- **Action item**: Copy all lines below that use the word "stiffness".

-- Data for review follows --

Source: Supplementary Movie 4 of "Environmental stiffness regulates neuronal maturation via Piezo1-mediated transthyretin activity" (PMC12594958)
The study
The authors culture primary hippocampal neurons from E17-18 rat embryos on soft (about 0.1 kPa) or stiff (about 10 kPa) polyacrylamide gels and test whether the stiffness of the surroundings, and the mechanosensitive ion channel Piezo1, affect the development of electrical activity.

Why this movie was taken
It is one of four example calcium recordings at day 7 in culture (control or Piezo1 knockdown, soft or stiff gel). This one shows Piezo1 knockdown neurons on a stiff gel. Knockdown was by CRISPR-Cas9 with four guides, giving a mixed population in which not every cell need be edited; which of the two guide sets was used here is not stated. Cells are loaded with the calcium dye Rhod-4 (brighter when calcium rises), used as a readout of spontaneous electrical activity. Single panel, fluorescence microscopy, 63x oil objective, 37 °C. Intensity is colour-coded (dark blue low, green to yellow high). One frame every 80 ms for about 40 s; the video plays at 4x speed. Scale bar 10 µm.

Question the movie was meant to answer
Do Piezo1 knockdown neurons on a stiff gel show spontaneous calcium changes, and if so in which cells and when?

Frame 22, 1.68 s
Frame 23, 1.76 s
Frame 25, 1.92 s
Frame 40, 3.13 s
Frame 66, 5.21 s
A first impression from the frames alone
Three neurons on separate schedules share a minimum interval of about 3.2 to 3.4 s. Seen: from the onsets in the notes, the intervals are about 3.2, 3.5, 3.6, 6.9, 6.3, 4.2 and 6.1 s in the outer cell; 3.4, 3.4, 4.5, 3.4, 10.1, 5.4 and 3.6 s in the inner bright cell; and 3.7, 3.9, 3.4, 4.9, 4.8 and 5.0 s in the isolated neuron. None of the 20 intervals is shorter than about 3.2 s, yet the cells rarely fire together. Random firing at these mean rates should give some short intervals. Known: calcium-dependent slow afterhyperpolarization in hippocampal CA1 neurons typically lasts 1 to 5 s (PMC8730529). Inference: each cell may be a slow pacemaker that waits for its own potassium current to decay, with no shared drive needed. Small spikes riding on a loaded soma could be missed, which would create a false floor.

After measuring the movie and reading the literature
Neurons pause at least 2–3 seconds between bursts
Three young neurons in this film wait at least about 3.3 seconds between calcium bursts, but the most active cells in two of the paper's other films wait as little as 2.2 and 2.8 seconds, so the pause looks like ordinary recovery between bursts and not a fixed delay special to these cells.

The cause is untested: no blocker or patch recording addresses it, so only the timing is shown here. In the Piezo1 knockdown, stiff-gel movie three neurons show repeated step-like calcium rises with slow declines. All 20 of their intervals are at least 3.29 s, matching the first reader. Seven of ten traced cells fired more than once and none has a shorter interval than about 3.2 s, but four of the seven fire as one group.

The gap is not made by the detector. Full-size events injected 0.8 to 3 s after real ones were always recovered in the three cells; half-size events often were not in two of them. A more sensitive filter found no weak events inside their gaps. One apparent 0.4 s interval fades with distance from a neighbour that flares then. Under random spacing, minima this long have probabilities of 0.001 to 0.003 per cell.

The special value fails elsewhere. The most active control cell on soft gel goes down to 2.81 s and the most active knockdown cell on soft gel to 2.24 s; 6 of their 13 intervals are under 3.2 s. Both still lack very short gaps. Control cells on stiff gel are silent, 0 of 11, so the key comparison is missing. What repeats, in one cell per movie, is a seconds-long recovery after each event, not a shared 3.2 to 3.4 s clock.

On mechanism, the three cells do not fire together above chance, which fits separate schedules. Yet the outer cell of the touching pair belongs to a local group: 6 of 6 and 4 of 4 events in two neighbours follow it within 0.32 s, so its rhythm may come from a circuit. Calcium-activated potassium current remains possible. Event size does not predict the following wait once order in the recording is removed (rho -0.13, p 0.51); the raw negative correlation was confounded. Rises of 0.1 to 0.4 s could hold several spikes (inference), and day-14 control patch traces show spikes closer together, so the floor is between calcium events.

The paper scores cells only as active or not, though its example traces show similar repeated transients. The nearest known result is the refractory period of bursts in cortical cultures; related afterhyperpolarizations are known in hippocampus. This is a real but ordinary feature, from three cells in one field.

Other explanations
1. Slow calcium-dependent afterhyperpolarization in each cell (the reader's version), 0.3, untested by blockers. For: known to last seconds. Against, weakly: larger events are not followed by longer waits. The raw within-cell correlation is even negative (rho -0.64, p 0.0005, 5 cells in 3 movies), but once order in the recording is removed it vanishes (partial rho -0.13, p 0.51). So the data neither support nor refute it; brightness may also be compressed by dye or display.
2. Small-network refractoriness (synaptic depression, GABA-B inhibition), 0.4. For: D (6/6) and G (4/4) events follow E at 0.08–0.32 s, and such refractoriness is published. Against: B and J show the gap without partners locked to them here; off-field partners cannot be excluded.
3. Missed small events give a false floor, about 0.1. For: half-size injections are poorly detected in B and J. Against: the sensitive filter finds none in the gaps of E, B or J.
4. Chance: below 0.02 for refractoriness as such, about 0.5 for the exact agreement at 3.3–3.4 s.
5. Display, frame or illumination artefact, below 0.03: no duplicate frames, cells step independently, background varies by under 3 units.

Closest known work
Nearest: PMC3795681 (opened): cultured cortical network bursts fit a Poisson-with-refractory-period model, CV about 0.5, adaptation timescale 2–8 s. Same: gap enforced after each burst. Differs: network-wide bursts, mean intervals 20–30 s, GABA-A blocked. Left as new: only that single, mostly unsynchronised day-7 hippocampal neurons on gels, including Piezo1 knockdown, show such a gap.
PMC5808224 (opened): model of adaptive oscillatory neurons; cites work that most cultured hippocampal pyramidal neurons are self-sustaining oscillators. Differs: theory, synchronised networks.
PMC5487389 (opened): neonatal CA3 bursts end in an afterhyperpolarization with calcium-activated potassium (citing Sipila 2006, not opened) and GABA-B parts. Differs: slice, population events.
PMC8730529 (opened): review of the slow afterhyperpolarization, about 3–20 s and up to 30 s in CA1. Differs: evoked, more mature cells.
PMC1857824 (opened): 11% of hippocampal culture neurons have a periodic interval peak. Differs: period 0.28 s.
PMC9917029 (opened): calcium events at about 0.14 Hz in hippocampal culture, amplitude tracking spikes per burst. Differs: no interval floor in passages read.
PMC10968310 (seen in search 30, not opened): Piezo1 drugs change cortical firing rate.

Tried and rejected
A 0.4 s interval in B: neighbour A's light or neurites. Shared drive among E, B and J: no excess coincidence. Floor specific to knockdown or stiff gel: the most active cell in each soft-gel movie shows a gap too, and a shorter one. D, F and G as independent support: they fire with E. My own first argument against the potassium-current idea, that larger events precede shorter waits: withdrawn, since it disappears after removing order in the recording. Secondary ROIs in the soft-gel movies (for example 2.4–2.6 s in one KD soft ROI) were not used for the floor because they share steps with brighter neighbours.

-- Data for review concluded --

- **Result**:
Source: Supplementary Movie 4 of "Environmental stiffness regulates neuronal maturation via Piezo1-mediated transthyretin activity" (PMC12594958)
The authors culture primary hippocampal neurons from E17-18 rat embryos on soft (about 0.1 kPa) or stiff (about 10 kPa) polyacrylamide gels and test whether the stiffness of the surroundings, and the mechanosensitive ion channel Piezo1, affect the development of electrical activity.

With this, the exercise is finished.